1. Buy the Best Steaks for Grilling
Starting with a thick steak is key for grilling, but which cuts are best? The many options at the supermarket or butcher can overwhelm you if you don’t know what to look for. Here are some of our favorite cuts for making really good grilled steak:
2. Choose the Most Tender Steak Tips
After testing more than 50 pounds of steak tips, we decided that the only ones worth grilling were made from flap meat, sometimes labeled as sirloin tips. Of the three most common cuts (cubes, strips, and steaks), we suggest selecting whole steaks. Since cubes and strips are often cut from nearby muscles in the hip and butt, they tend to be less tender and not as tasty.
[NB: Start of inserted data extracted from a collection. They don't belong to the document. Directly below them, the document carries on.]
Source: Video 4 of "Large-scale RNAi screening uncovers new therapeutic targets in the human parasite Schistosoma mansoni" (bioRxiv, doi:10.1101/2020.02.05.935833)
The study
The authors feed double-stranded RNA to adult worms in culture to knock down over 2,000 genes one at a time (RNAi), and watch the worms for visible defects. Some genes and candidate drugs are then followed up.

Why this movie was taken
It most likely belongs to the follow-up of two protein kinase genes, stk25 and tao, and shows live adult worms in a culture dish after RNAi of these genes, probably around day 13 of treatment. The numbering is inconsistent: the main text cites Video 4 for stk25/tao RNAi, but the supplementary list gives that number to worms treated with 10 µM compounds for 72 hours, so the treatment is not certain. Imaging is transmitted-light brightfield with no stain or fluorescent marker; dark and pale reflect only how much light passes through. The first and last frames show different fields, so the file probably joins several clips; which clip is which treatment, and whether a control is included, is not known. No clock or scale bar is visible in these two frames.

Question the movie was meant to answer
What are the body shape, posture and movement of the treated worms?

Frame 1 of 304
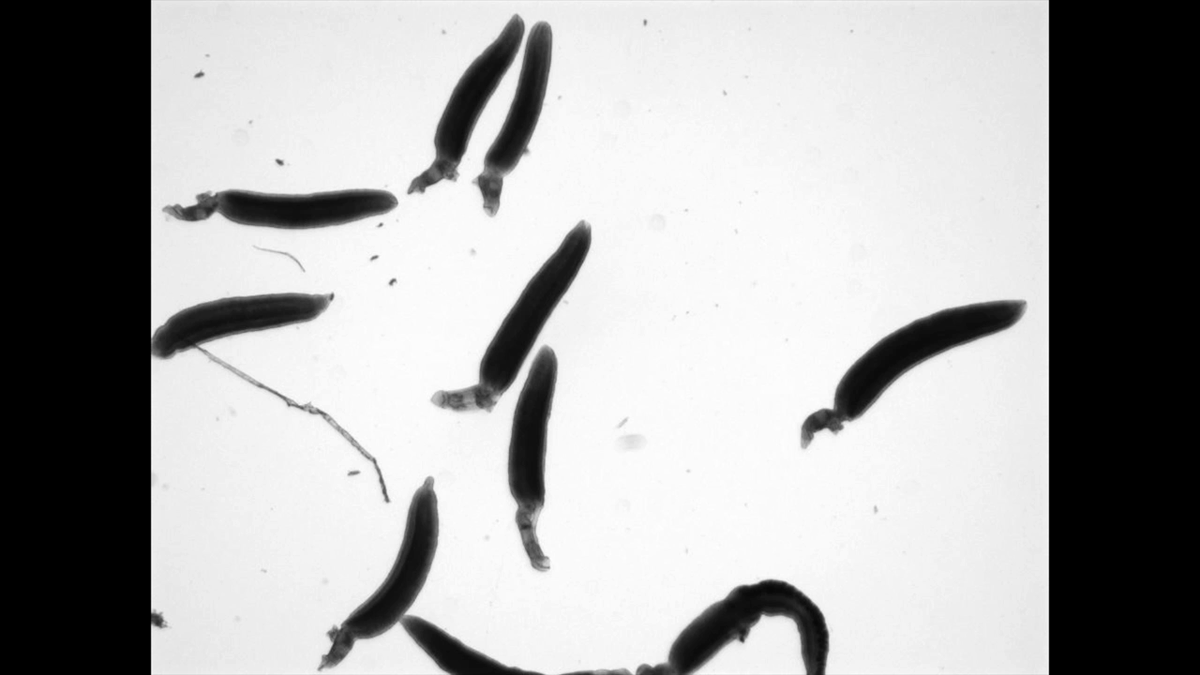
These are adult *Schistosoma mansoni*, flatworms that live in host veins. A living tegument covers circular, longitudinal and diagonal muscle, which is coordinated by the nervous system; the oral sucker at the mouth and the ventral sucker behind it grip the vessel wall or dish. Most of these worms are probably males, whose broad body behind the ventral sucker normally rolls into a canal that holds the slender female. Healthy worms in culture attach, stretch and undulate. The experiment asks whether treatment, probably RNAi of the kinases stk25 or tao, takes away that muscle control.

The worms look strongly contracted behind the suckers: the trunks that lie wholly in view are short, smooth cylinders only about 5–7 times as long as wide, so thick that little light gets through, perhaps helped by blood pigment in the gut. Control-RNAi worms in the study's own control movie, filmed at day 30, have trunks roughly 9–24 times as long as wide, so this shape is not simply what culture does to worms. The head ends remain thin, pale and variously bent, with sucker-like projections near the junction. One worm at the edge of the field is instead sharply curved: its front half is thick and smooth, its rear half thinner and crinkled, so posture is not uniform. The long thread beside another worm could be a fibre or female remnant. The trunks keep intact outlines, without obvious tegument rupture, but a single frame cannot distinguish paralysis from a brief contraction.

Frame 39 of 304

3. Grill Steak to the Right Temperature
When it’s time to see if your steak is done, put down the knife and pull out your handy instant-read thermometer instead. (In the test kitchen, we usually like our steaks medium, cooked to 130 to 135 degrees.) To ensure you get an accurate reading, it’s important to know where the sensor is on your thermometer. To find out, bring a pot of water to a boil and slowly lower the thermometer into it until it registers 212 degrees (adjusting for high altitudes), at which point you’ve found the sensor. Then, when you check the temperature of your steak, insert the thermometer so the sensor is right in the middle and not in contact with the bone (we recommend inserting the thermometer through the side of the meat). Don’t forget to check each individual steak, as some may cook more quickly depending on thickness and location on the grill.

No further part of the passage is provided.